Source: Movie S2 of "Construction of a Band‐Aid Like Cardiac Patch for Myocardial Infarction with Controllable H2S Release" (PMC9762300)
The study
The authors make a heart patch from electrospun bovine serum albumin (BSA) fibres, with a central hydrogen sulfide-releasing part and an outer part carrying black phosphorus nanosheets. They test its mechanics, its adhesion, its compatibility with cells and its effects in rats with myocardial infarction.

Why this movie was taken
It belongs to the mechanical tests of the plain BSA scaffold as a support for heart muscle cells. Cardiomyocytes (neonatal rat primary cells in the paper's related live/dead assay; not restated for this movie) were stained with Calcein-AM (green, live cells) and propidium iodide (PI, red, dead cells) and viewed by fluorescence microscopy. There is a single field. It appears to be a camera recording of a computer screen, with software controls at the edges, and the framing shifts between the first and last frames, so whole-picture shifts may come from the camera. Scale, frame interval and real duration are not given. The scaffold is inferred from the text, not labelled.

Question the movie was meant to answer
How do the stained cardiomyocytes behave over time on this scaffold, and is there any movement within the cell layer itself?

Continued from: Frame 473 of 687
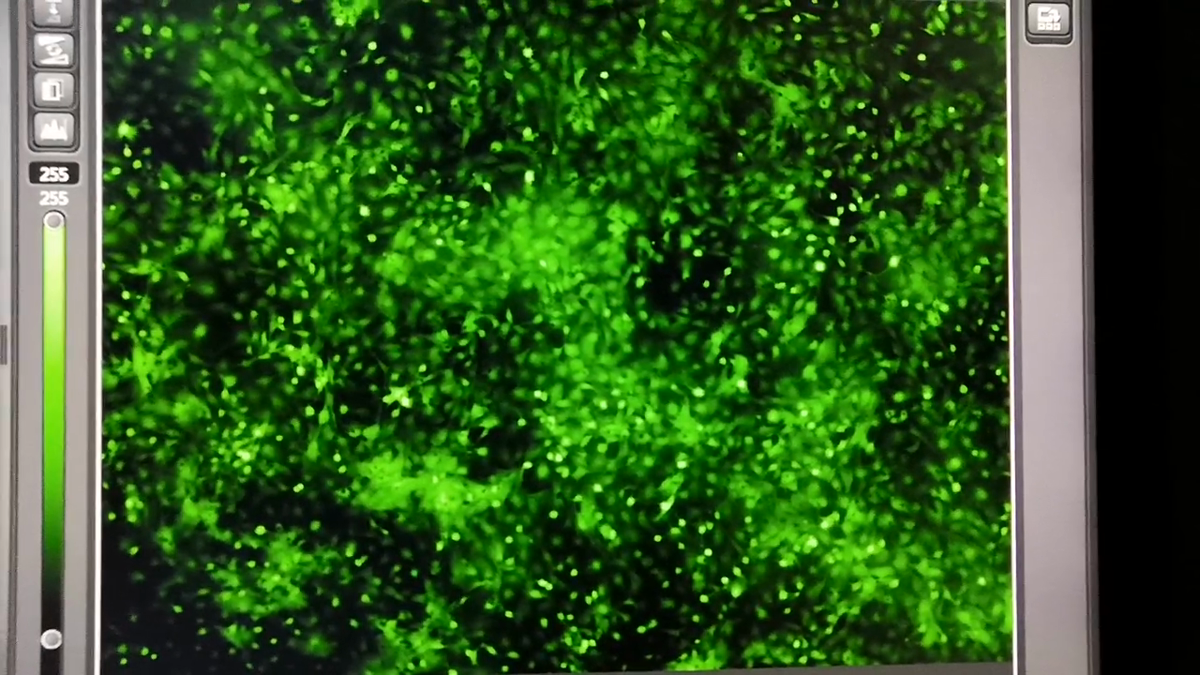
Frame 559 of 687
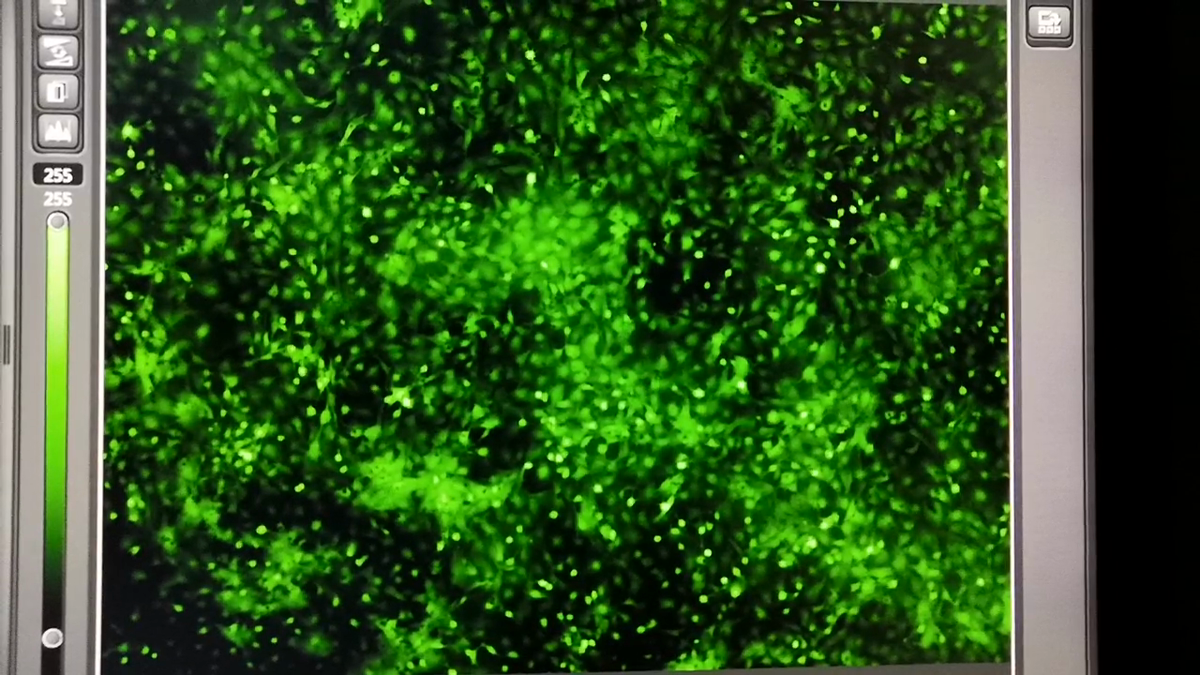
The glow of the central patch sways through two more full cycles of about 36 frames, and the stroke is uneven: it swings toward the neighbouring patch in roughly ten frames, rests, and drifts back over about twenty. A fast stroke and slower recovery would suit contraction followed by relaxation, although which direction is contraction is a guess, and a passively rocked mat could also move unevenly.

Focused cells remain still through it. Beside the dark gap at lower left, a bright paired cell keeps its distance from the rounded cell across the gap and from the bright cluster above, and the branching chain and tapered cell hold their contacts. The haze between cells darkens while the grey controls stay steady, so camera exposure does not explain it. Part of it is the sway itself, and the rest probably reflects photobleaching or a drift in lamp or microscope settings, because no single cell abruptly empties of calcein.

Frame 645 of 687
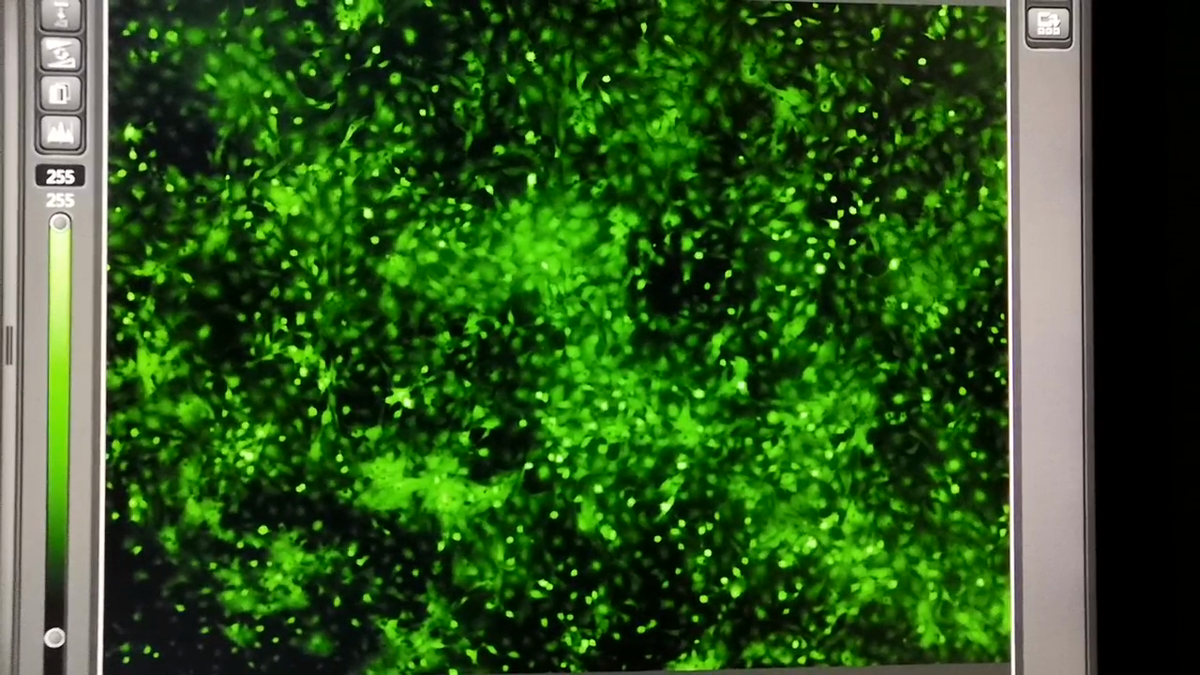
The blurred glow completes three more swings toward the neighbouring patch at intervals of about 35 frames. The monitor is therefore not showing a frozen picture; it is showing a moving specimen, either live or replayed.

The star-shaped cluster between the central patch and its neighbour is a good strain gauge, because contraction of either patch in this plane should pull it one way or stretch its thin processes. It keeps its distance from both patches while the glow sways beside it, and the nearby dark gap with a bright cell on its rim keeps its shape. Even rounded, probably weakly held cells do not swing along, so neither the whole sheet nor the fluid around these cells is visibly sloshing. The moving component is thus probably separated in depth from the focused cells, and attached elsewhere. Cells near the left border move slightly inward, but the border and its controls move with them.

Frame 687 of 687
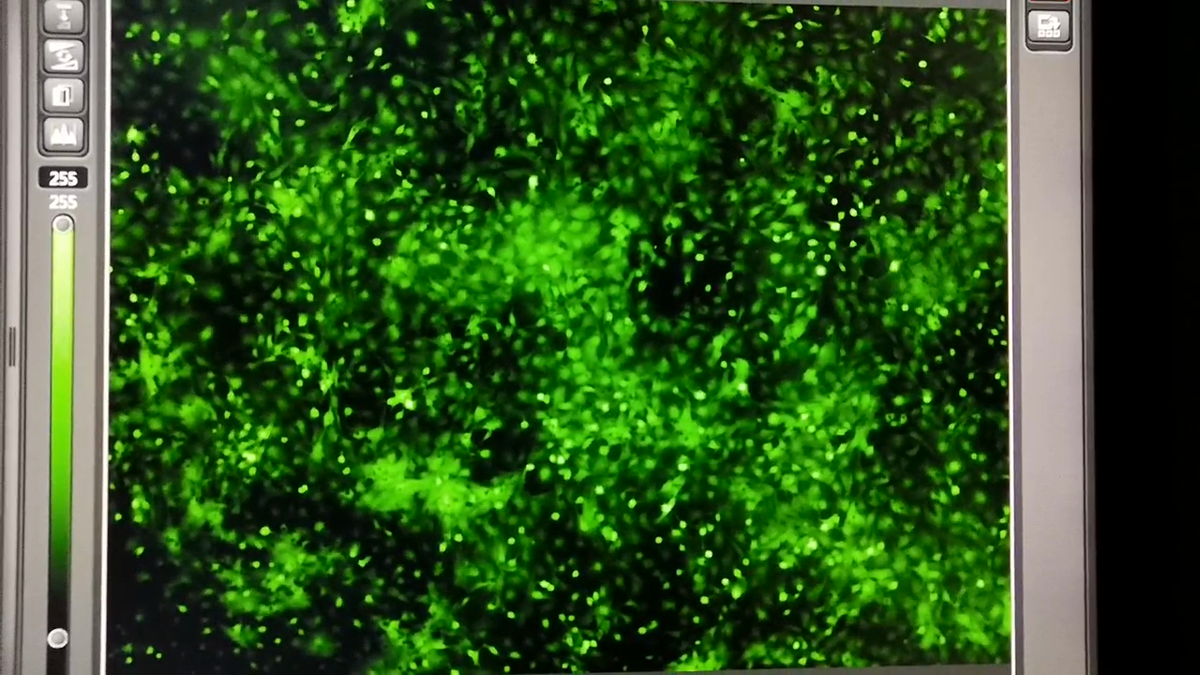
The glow sways once more toward the neighbouring patch, at about frame 669, and is returning as the recording ends, so the rhythmic process is still running. Focused living cells shift slightly downward, and those on the left slightly inward, but the neighbouring controls move the same way. The star-shaped cluster, its thin processes and the tapered cell keep their spacing throughout.

The movie therefore shows a crowded, mostly spread population that is alive, with esterases and membranes working well enough to make and hold calcein, and a rhythmic movement within its out-of-focus component. Spontaneous beating of myocytes, moving cells or mat at another depth, is the likeliest cause. It is not proved, because neither shortening cells nor fibres can be resolved, and an externally rocked mat or a moving reflection remains possible. The focused cells do not visibly contract. With PI apparently not displayed, the proportion of dead cells remains unknown.

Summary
Cells in this layer, probably neonatal rat cardiomyocytes on albumin fibres, convert Calcein-AM to a fluorescent product and hold it behind intact membranes, so the signal reports living cells, not calcium. In other cultures such cells couple through junctions and shorten together when calcium activates their sarcomeres, which would pull a compliant mat.

The layer is crowded but patchy, with spread cells merging into dense islands and small rounded cells in sparser gaps. Throughout the movie its out-of-focus glow sways along one axis, most clearly at opposite flanks of the central patch, while sharply focused cells stay still. About 20 swings occur, roughly 29 to 30 frames apart until frame 166, then one cycle of about 43, then mostly 32 to 39. The later strokes are quick toward the neighbouring patch and slower back. No cell was seen to migrate, detach, round up or abruptly lose calcein. Whole-field jumps at frames 365–389 and 467–473 followed the screen borders, so the camera caused them. Real time is unknown.

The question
Yes, there is movement within the layer, but only in its blurred component. It is not the camera, because the grey surround and controls neither move nor pulse with it, and the same regions sway after the camera is reframed. It also rules out a frozen stored image. The shift is roughly half a rounded cell's width, whereas the ring-like pair, branching chain and star-shaped cluster hold their spacing.

Spontaneous beating that carries cells or mat at another depth is the likeliest cause and fits the regular rhythm. At ordinary video speed it would be near one per second, slower than the 129 beats per minute of one neonatal rat culture (PMC3440323). Contracting cells and fibres are not resolved, so external rocking or a moving reflection is not excluded. With PI apparently not displayed, the dead fraction remains unknown.

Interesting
1. Blurred material sways while focused cells do not (all cycles). Focused cells could be pinned to a stiffer support, could be fibroblasts or quiescent myocytes, or could lie apart from a beating sheet. I am confident of the difference, not its cause. Refocusing through the depth of the culture while recording calcium, then adding blebbistatin, which blocks myosin, would separate these options and test whether contraction drives the sway.

2. The rhythm pauses between frames 166 and 209 and then runs slower, as the cells' fluorescence drops at frames 173–193 without any dimming of the screen surround. A change in lamp or microscope exposure could explain the drop; slowed pacing, a stalled display or uneven camera timing could explain the pause. A link is a guess. Recording with time stamps and stepped light intensity would test it.

3. Living cells form dense islands, and small, rounded, bright cells coexist with spread ones, especially in the gaps. Uneven seeding, fibre density or adhesion could cause the islands; the rounded cells could be weakly attached myocytes, stressed cells or another type. I am confident of the pattern, not the identities. Imaging fibres together with cardiac troponin T, vimentin and vinculin would test this.

Assignment:
Copy out the lines above exactly, beginning at the one that contains "How do the stained" and ending at the one that contains "Continued from: Frame 473 of 687".

Task answer:
How do the stained cardiomyocytes behave over time on this scaffold, and is there any movement within the cell layer itself?

Continued from: Frame 473 of 687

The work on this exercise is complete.